I got an idea but I'm a brainlet and afraid that I focused and overanalyzed irrelevant stuff. So I would like to hear /lit/'s opinion on that:

The main thing I took away is that Ancient Greece was all about class and hierarchy. Power and glory did not came to the one who struggled for it but to the one who was destined for it, either by fate, gods, ancestry or social rank. The clearest manifestation is in the penultimate book:

>Achilles holds a chariot race to honor the death of Patroclus
>Antilochus has the shittiest horses, but tries to win the race not by strength but by cleverness
>He races head to head with Menelaus who has a higher rank, better horses and should be destined to come in before Antilochus
>However, Antilochus has the bigger balls and so he rushes towards the turning point not giving a fuck what happens when they both crash
>This strategy works, Menelaus chickens out, Antilochus comes in second, Menelaus third (the winner Diomedes won because the Gods interfered with the race)
>Menelaus goes full Karen and blames Antilochus of foul game
>Antilochus is smart enough to appease Menelaus by offering him his price
>Manelaus gets his shit together and relinquishes the price to Antilochus
>However, he warns Antilochus "to never overtake someone who is better than you"

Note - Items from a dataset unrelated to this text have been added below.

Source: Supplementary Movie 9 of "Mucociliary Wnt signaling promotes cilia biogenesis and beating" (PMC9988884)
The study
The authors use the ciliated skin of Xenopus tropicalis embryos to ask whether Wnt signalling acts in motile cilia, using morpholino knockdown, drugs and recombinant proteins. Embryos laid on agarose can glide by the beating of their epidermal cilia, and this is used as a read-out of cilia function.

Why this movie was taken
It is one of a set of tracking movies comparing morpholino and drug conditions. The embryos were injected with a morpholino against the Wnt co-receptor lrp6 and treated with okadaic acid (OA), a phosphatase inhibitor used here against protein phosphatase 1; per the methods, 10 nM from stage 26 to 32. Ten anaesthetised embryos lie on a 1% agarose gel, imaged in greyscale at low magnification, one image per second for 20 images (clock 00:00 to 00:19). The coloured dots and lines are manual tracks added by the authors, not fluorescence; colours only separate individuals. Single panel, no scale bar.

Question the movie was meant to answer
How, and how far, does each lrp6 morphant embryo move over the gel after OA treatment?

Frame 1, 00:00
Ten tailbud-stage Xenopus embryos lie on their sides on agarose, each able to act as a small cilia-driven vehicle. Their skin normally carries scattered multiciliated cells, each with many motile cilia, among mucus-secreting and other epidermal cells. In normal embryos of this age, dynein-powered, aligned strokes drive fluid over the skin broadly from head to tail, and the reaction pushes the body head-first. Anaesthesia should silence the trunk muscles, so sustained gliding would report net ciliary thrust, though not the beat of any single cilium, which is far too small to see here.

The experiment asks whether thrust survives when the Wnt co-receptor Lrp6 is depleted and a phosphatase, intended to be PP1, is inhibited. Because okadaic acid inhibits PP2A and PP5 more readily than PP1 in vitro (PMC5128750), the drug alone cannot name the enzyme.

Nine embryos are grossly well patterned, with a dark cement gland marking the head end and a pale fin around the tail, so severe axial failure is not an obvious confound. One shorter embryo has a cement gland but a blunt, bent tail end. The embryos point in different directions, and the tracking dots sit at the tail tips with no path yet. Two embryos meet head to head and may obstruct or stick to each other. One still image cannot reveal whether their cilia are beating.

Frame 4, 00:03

But Menelaus was not better, because then he would have won, Homer. Of course you could say that Menelaus just acts retarded, but usually when a character does something "bad" (in the sense: Homer perceived it as bad) in the Iliad other characters stepped in to correct them, but this does not happen in this case. To me this shows that Homer (and the Ancient Greeks) also thought that Menelaus was clearly the better driver because of his rank.